PROBLEM: The job is to find each line in the entries holding the string "photon" and copy that line.

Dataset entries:

********

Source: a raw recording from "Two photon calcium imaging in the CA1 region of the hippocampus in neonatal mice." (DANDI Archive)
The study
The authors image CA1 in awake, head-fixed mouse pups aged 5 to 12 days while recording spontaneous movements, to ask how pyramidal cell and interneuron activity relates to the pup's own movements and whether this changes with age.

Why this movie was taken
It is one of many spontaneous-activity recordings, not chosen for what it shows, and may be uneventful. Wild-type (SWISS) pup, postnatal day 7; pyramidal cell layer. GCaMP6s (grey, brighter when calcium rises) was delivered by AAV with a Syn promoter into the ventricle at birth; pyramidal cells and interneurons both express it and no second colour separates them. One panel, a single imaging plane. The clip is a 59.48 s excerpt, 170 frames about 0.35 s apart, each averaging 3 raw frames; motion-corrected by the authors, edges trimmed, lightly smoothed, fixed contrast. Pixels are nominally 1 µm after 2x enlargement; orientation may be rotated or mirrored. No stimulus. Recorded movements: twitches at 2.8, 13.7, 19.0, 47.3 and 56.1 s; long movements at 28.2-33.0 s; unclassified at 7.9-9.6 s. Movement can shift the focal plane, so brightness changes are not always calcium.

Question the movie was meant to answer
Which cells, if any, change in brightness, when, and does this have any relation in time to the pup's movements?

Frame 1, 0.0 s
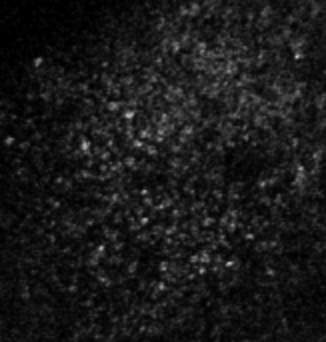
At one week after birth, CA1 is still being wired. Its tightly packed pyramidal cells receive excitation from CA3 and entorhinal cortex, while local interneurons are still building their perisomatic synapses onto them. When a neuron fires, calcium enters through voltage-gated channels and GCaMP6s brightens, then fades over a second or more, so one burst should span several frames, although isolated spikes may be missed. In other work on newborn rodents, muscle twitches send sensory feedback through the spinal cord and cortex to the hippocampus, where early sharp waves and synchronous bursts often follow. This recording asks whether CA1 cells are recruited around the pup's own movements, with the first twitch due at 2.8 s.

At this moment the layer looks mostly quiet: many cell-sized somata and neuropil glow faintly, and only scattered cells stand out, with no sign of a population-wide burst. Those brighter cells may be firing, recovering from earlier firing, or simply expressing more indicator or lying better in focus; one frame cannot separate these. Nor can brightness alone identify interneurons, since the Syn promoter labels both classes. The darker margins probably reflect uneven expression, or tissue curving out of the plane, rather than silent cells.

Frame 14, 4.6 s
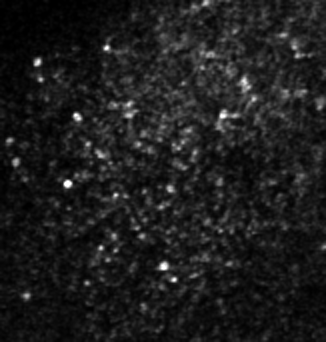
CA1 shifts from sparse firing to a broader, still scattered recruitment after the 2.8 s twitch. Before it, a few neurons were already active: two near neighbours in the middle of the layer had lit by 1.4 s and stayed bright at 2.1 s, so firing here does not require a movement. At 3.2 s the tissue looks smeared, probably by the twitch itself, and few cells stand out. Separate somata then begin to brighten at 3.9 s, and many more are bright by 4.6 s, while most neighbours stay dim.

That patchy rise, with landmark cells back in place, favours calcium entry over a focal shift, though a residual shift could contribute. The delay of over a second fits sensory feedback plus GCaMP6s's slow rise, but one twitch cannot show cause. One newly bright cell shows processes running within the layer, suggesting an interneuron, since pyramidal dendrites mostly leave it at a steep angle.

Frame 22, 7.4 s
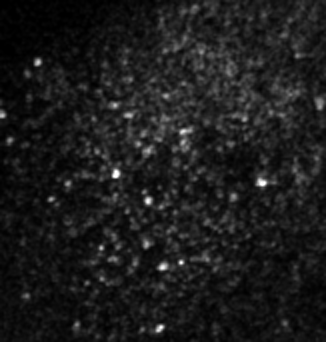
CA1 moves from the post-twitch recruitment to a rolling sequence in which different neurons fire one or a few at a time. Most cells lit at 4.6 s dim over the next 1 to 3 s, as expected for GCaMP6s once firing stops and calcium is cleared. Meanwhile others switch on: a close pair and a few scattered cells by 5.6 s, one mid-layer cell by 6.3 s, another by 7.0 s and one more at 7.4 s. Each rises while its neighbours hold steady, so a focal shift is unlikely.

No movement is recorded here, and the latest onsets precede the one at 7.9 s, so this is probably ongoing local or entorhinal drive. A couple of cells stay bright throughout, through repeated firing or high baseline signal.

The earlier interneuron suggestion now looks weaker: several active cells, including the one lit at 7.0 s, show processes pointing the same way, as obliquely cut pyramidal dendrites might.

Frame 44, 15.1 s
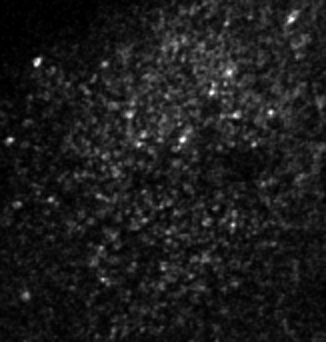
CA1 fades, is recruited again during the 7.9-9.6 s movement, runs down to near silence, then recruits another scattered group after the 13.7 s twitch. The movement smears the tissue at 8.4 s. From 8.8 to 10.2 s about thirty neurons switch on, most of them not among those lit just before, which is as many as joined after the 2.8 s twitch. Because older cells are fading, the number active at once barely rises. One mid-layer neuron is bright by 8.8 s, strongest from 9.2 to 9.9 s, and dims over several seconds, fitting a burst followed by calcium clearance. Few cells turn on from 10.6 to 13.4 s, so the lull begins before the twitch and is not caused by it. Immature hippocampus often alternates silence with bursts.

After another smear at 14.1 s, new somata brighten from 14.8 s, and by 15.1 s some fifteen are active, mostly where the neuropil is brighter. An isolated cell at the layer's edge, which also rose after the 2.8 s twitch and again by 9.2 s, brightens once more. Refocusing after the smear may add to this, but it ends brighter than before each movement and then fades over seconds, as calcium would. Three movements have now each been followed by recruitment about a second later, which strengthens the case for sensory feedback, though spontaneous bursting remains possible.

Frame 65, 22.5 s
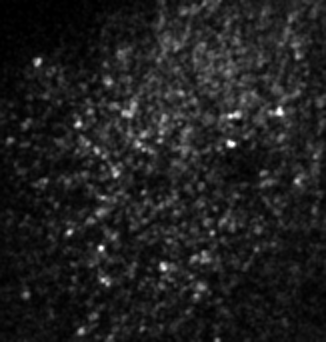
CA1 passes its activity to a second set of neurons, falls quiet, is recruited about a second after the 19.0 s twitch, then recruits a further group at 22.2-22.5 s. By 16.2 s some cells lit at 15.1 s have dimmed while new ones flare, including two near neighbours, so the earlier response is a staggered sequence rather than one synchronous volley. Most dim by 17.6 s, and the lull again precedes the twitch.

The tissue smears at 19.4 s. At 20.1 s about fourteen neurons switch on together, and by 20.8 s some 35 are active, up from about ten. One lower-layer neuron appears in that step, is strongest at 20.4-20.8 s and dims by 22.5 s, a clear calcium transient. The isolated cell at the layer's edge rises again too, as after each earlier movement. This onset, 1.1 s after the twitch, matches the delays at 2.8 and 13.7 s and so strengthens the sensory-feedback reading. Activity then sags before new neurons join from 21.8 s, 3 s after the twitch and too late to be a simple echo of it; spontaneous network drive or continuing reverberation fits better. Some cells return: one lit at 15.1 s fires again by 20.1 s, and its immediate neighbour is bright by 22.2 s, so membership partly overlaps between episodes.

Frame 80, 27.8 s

********

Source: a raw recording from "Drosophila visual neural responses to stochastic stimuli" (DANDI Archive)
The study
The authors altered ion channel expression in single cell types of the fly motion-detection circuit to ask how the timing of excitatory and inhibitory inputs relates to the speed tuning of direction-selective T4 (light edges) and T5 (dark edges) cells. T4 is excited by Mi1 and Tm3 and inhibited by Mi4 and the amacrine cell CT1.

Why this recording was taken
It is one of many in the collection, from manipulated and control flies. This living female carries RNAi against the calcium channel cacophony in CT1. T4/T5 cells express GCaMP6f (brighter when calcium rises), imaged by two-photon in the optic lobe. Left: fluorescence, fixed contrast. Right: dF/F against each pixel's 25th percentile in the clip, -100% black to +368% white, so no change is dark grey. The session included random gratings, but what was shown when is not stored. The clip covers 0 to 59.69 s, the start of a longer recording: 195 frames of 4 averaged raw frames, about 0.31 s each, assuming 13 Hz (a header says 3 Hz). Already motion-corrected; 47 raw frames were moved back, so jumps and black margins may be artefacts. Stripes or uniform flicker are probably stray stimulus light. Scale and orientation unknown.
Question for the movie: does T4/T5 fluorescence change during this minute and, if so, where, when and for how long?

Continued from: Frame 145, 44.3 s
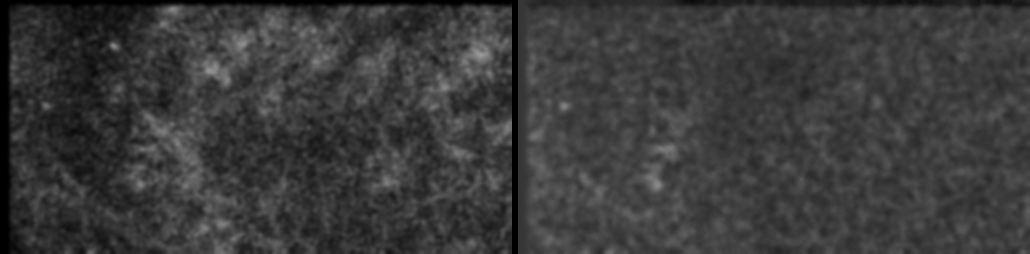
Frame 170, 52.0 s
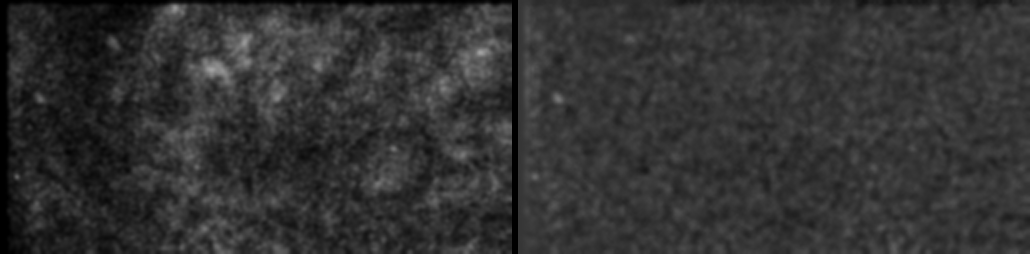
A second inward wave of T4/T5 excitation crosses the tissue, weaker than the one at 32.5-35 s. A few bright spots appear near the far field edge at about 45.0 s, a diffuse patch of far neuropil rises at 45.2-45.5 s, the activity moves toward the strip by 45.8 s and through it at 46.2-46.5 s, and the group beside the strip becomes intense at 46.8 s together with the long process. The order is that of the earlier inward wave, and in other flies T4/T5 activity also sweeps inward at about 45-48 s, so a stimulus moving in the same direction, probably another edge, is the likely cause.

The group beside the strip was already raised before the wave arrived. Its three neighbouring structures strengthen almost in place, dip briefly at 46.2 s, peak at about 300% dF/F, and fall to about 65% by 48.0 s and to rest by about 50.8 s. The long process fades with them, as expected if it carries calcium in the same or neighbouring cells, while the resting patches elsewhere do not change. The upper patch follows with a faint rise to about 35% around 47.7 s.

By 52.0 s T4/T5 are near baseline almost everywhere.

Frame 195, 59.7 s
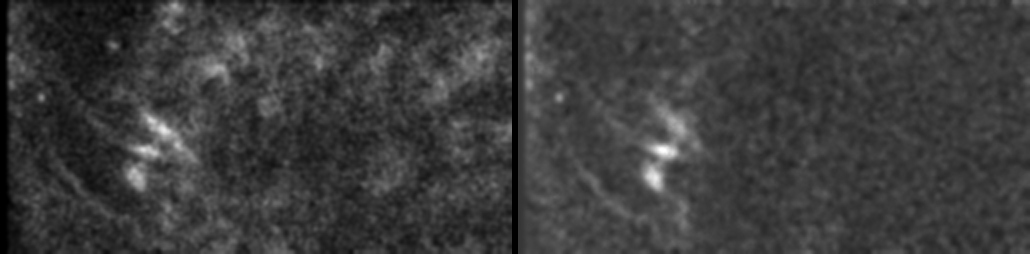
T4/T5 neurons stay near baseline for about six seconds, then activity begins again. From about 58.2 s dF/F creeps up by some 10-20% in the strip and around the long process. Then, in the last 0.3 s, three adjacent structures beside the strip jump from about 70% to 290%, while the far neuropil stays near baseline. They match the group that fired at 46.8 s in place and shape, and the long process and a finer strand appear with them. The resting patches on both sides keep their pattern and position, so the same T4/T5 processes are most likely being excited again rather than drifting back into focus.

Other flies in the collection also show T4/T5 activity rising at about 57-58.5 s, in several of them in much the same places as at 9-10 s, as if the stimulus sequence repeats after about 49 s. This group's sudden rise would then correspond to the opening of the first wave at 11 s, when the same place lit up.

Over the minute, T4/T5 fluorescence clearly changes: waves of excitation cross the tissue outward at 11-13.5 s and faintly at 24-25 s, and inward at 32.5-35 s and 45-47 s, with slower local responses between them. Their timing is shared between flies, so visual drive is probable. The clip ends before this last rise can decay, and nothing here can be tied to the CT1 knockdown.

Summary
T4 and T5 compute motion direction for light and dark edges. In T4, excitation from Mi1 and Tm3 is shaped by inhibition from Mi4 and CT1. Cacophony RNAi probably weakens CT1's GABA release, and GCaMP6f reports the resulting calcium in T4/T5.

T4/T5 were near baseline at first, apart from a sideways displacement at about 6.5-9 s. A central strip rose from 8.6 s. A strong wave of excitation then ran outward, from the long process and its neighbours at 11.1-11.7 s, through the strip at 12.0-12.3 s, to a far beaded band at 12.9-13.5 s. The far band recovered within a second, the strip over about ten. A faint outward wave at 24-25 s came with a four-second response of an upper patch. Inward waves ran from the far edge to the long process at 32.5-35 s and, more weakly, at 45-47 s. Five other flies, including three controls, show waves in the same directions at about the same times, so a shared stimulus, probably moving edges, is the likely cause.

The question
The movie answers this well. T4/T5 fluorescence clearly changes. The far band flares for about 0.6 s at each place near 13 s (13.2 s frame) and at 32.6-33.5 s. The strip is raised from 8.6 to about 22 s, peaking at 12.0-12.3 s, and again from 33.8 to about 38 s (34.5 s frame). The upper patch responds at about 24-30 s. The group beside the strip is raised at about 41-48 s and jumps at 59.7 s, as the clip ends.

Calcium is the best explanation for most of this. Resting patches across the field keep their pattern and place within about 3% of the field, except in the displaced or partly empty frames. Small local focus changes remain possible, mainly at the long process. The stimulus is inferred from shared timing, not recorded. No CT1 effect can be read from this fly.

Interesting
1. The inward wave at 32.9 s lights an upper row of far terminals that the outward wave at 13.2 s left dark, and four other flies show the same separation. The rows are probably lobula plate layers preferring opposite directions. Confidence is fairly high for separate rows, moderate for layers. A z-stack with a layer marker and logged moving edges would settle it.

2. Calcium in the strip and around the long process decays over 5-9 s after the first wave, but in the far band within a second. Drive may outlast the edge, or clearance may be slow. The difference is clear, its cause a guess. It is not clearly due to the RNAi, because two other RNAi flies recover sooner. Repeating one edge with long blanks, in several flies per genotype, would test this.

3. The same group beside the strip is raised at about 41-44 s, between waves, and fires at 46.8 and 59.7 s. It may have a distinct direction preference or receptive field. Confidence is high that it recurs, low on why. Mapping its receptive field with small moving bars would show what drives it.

********

ANSWER TO THIS PROBLEM:
Source: a raw recording from "Two photon calcium imaging in the CA1 region of the hippocampus in neonatal mice." (DANDI Archive)
It is one of many in the collection, from manipulated and control flies. This living female carries RNAi against the calcium channel cacophony in CT1. T4/T5 cells express GCaMP6f (brighter when calcium rises), imaged by two-photon in the optic lobe. Left: fluorescence, fixed contrast. Right: dF/F against each pixel's 25th percentile in the clip, -100% black to +368% white, so no change is dark grey. The session included random gratings, but what was shown when is not stored. The clip covers 0 to 59.69 s, the start of a longer recording: 195 frames of 4 averaged raw frames, about 0.31 s each, assuming 13 Hz (a header says 3 Hz). Already motion-corrected; 47 raw frames were moved back, so jumps and black margins may be artefacts. Stripes or uniform flicker are probably stray stimulus light. Scale and orientation unknown.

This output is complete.